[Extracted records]

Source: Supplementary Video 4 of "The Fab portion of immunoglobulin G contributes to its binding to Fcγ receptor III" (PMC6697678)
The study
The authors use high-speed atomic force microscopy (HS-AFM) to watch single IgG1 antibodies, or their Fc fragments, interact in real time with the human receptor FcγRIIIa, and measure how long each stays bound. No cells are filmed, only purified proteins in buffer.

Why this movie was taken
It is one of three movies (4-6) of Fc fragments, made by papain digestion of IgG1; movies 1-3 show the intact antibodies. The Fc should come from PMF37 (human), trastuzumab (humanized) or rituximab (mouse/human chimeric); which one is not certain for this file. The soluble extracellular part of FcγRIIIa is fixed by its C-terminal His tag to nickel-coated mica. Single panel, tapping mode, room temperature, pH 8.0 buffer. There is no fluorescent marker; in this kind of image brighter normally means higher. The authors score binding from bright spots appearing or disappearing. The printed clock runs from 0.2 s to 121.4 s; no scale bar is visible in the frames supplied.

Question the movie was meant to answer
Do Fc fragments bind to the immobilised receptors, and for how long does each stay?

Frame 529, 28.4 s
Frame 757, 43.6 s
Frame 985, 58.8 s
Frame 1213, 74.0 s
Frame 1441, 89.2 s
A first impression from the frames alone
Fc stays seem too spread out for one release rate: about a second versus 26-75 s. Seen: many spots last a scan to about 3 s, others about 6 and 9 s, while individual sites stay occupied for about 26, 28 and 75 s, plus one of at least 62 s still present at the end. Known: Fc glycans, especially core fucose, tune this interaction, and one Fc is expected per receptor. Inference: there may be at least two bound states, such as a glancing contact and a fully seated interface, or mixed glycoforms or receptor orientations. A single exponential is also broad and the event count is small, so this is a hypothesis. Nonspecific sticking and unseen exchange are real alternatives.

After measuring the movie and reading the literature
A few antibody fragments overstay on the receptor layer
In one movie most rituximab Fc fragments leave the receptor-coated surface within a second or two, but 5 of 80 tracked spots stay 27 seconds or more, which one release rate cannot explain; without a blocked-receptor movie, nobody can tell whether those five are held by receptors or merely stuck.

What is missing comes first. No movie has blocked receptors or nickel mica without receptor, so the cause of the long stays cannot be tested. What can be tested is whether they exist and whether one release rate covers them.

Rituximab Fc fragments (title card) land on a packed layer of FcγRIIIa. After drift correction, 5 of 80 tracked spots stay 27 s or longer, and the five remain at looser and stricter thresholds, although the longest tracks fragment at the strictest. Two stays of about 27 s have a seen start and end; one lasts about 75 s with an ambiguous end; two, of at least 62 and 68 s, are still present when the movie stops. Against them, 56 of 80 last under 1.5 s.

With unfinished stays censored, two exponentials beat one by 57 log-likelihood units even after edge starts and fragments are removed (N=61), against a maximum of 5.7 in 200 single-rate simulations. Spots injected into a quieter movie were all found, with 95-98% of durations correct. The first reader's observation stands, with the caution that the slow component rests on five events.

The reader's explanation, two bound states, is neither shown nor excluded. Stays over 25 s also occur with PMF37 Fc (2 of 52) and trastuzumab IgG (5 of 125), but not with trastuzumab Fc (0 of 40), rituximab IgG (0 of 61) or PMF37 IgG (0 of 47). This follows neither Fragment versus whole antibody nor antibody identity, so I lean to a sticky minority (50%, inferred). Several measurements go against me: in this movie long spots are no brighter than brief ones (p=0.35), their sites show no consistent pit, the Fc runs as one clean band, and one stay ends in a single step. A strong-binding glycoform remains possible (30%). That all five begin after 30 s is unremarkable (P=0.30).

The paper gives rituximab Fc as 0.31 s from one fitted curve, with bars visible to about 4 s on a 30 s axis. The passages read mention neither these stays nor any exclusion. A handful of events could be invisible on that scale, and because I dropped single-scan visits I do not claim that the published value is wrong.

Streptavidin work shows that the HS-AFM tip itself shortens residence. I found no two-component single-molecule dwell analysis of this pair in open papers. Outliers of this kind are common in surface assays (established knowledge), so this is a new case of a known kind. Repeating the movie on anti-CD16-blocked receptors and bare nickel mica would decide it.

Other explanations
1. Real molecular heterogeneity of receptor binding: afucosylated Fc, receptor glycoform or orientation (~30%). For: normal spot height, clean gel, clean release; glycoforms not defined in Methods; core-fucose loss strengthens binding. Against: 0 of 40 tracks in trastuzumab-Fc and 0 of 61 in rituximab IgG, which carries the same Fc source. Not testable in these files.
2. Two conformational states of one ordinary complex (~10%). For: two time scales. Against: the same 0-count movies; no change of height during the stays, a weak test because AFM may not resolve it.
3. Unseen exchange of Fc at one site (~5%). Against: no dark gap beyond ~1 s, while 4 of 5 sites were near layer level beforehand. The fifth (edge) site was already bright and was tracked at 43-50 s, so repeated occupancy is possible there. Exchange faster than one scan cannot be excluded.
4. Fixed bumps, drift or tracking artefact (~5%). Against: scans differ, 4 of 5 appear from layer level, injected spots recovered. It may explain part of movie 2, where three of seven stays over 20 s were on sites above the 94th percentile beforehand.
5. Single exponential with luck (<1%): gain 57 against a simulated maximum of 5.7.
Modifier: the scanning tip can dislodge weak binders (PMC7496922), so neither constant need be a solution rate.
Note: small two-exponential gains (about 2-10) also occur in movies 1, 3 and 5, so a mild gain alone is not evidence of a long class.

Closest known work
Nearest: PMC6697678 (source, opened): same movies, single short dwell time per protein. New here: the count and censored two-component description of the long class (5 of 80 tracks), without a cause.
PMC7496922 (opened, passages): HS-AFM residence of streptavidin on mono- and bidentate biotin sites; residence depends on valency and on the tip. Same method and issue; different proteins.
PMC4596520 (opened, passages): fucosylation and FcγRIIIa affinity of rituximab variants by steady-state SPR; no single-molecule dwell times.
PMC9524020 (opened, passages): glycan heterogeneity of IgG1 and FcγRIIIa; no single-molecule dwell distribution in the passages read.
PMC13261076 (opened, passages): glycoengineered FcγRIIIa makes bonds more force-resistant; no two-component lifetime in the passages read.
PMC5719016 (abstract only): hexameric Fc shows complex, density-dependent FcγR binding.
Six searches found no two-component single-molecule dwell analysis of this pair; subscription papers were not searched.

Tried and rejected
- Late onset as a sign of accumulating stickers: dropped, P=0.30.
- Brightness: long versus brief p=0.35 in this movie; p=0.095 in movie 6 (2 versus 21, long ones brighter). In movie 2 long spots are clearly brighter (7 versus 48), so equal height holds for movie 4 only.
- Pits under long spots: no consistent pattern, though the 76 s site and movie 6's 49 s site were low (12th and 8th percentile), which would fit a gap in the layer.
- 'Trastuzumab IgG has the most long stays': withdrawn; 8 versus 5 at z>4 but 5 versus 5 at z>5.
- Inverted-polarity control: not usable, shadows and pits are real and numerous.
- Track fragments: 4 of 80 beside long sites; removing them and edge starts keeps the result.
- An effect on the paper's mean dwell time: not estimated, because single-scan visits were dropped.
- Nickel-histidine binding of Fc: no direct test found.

### Your objective
Scan the lines above, and whenever one holds the string "each", copy it.

### Written solution
The authors use high-speed atomic force microscopy (HS-AFM) to watch single IgG1 antibodies, or their Fc fragments, interact in real time with the human receptor FcγRIIIa, and measure how long each stays bound. No cells are filmed, only purified proteins in buffer.
Do Fc fragments bind to the immobilised receptors, and for how long does each stay?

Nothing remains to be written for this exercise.